Actualité politique et juridique de l’égalité PDF

Actualité politique et juridique de l’égalité PDF

En pratique : Quelles actualité politique et juridique de l’égalité PDF sont attendues ? Ces règles abstraites et obligatoires indiquent ce qui  doit être fait .


Egalité politique des femmes et des hommes, l’égalité dans les formes nouvelles de couple , droit égal de pratiquer un culte, droit égal à l’éducation, égalité d’accès au service public, égalité devant la justice, droit à l’autonomie locale dans l’unité de la république, voilà certaines des questions dont traite ce livre. Elles illustrent la difficulté qu’il y a encore aujourd’hui à lire et traduire le principe, cher à nous tous, selon lequel la loi est la même pour tous.

La société établit des règles destinées à régir son fonctionnement et à organiser les relations, économiques ou politiques, des personnes physiques qui la composent. Le droit se distingue des règles morales et de politesse par l’intervention possible d’une sanction positive prévue et attachée à la règle de droit. L’étude du droit pose des questions récurrentes, quant à l’égalité, la justice, la sûreté. Anatole France écrit quant à lui, en 1894 :  La loi, dans un grand souci d’égalité, interdit aux riches comme aux pauvres de coucher sous les ponts, de mendier dans les rues et de voler du pain. Les sources d’exception qui expriment et créent une légitimité de rupture à l’exemple de mouvement de revendication, révolution, démonstration de force, etc.
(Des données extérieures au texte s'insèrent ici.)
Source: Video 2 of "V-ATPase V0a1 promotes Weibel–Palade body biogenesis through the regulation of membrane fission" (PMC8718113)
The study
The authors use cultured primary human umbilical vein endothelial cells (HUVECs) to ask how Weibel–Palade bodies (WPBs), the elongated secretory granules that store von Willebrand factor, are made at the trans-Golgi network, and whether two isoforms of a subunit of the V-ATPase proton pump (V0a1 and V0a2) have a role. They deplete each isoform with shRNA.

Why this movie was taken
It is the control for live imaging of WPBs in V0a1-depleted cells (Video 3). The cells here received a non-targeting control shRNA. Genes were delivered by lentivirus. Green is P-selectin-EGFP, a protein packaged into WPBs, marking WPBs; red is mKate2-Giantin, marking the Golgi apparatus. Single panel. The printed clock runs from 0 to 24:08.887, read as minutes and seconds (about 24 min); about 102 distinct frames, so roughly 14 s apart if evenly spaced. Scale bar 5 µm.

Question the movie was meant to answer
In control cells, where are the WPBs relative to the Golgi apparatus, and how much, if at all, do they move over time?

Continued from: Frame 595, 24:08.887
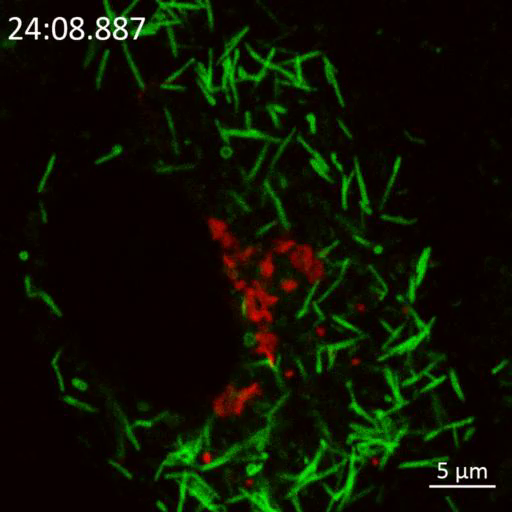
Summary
In endothelial cells, VWF packing at the trans-Golgi network is known to give Weibel–Palade bodies (WPBs) their rod shape; mature granules then disperse and await secretion. This unstimulated control cell already held many P-selectin-positive rods, mostly 1–3 µm long, well beyond its Giantin-marked Golgi at 0:00, and it kept that arrangement to 24:08. The granules pivoted, folded and exchanged contacts. Some pairs stayed joined through a turn (by 3:10), while others swapped partners (12:11–13:10). The Golgi meanwhile opened and closed rings, joined fragments, separated again and sent out a brief tubule (9:15).

Comparing widely spaced frames qualifies the stationary wording. The Golgi shifted about 4.4 µm overall, and the outer granule fields moved roughly 3–4 µm the same way, so most of that motion is shared by the whole view. "Small territories" is therefore a description relative to neighbours. The granules' apparent loss at 17:33 and 20:00 came from focal shifts, since they returned within about 15–30 s. I saw no definite budding, departure from the Golgi or exocytosis.

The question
Most WPBs lie outside the Golgi, spread micrometres through the cytoplasm and around the nucleus. In well-focused frames the median distance of P-selectin signal from the Golgi stays at about 6–7 µm, and only about 15% lies within 2 µm, for one optical plane of one cell. In the V0a1-depleted cell of Video 3, about three quarters lies within 2 µm, so the position contrast is strong, though it rests on one cell each. The movie answers the motion question only partly. WPBs move, but mainly by pivoting and short displacements of about 1–2 µm between neighbours, with rare larger steps (probably about 2.8 µm within 15 s at 3:10–3:24) and no wholesale transport toward or away from the Golgi. Shared drift, focal changes (17:33, 20:00) and intervals of roughly 14.6 s hide fast runs and prevent reliable tracking, and do not allow a firm comparison of speeds with Video 3.

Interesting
WPBs form hinges and hubs, some lasting minutes and others swapping partners. They may share local tethers or microtubule tracks: in HUVECs, actin binding through MyRIP restrains WPBs, and their long-range runs need microtubules (PMC4760305). I am fairly confident of the repeated contacts, not their cause. Faster volumetric imaging with microtubule and actin labels, plus gentle nocodazole or latrunculin treatment, would test this.

A few P-selectin structures stay with the Golgi. A slender rod kept its tip on the lower Golgi when in focus from about 5:07 to 8:17, even as that part separated from the ribbon. Rings about 1 µm wide also persist, including one beside the Golgi with an adjoining rod (18:02–20:00, both seen again by 22:55). The rods could be forming or held granules and the rings endosomes or rounded granules; my confidence in a lasting association is moderate. VWF, Rab27a and endosomal markers with correlative electron microscopy could identify them, and pulse-labelled cargo could show whether the rods are newly made.

The Golgi moves farther than the peripheral granules on its cytoplasmic side (about 4.4 against 3.1 µm in the lower field), suggesting regional differences in anchorage. I am moderately sure of the difference, but stage drift or changes in cell shape may contribute. Fixed fiducials, a nuclear label and three-dimensional tracking would separate these, and disrupting nucleus–cytoskeleton links would test the mechanism.

Les sources institutionnelles sont celles qui rendent concrète l’existence du droit, ce sont les trois pouvoirs classiques qui existent dans l’État : le pouvoir législatif, judiciaire et exécutif. Ils sont appelés à donner matériellement naissance au droit. Les sources documentaires du droit national qui émanent de tous procédés par lesquels le droit s’exprime. Ainsi la loi, les règlements, la coutume, les codes, les publications parues dans les Journaux Officiels, etc.

La jurisprudence, les principes généraux du droit formulés notamment par la doctrine ne sont que partiellement reconnues comme des sources du droit. Aux sources du droit correspond une hiérarchie des normes qui établit la place des normes dans l’ordre juridique. Le droit européen a un rôle de plus en plus important. D’autres sciences humaines s’intéressent au droit mais avec une approche non strictement juridique. L’analyse économique du droit cherche la raison d’être des institutions juridiques en faisant appel à des concepts empruntés à la science économique.

La sociologie du droit étudie le droit en tant que phénomène social. La philosophie du droit étudie les fondements et la définition de notions juridiques comme le droit, la loi ou l’État. L’histoire du droit étudie le droit dans la perspective historique avec ses constances et son évolution. L’anthropologie juridique étudie les phénomènes juridiques avec une approche culturelle, sociale et symbolique. La géographie du droit étudie le droit dans ses rapports avec l’espace au sein duquel il évolue. Le droit est un phénomène social constant, qui se crée ou se recrée de façon naturelle dès que deux individus sont réunis. La création ou l’élaboration de règles, qui ne soient fondées ni sur des considérations morales, ni religieuses, est un phénomène qui se retrouve dans chaque société, considérée développée ou non.

D’autres utilisent un système dit de common law, qui s’est développé à travers la jurisprudence des juridictions royales anglaises, mais qui met de nos jours la jurisprudence et la loi sur un pied d’égalité, les deux en rapport complémentaire, s’apportant des modifications l’une à l’autre. La doctrine y joue un rôle minime. Certains pays fondent leurs règles sur les textes religieux. Mais dans chaque pays il existe une riche histoire juridique, avec des philosophies différentes, qui parfois s’affrontent. Le droit est alors vu sous l’angle de son objet : organiser la vie sociale. Elles sont donc formulées de manière générale et impersonnelle, sans concerner personne en particulier, mais en visant toutes les personnes qui forment le corps social. Cette vision du terme droit est qualifiée de droit objectif.

Le droit objectif est l’ensemble des règles juridiques obligatoires applicables dans un pays. On parle alors plus volontiers du Droit. Dans le droit français, comme dans beaucoup de droits romano-germaniques, on distingue le droit public et le droit privé. Cependant, une vision subjective est aussi possible, rattachée à un sujet de droit, et non plus abstraite et impersonnelle : on parle de droit subjectif. De tels auteurs condamnent alors la primauté du subjectif sur le droit objectif, qu’ils jugent contraires au bien commun, sinon à l’intérêt général. Les droits subjectifs sont l’ensemble des prérogatives reconnues à l’individu par le droit objectif. On dit qu’ils s’appliquent erga omnes donc opposables à tous.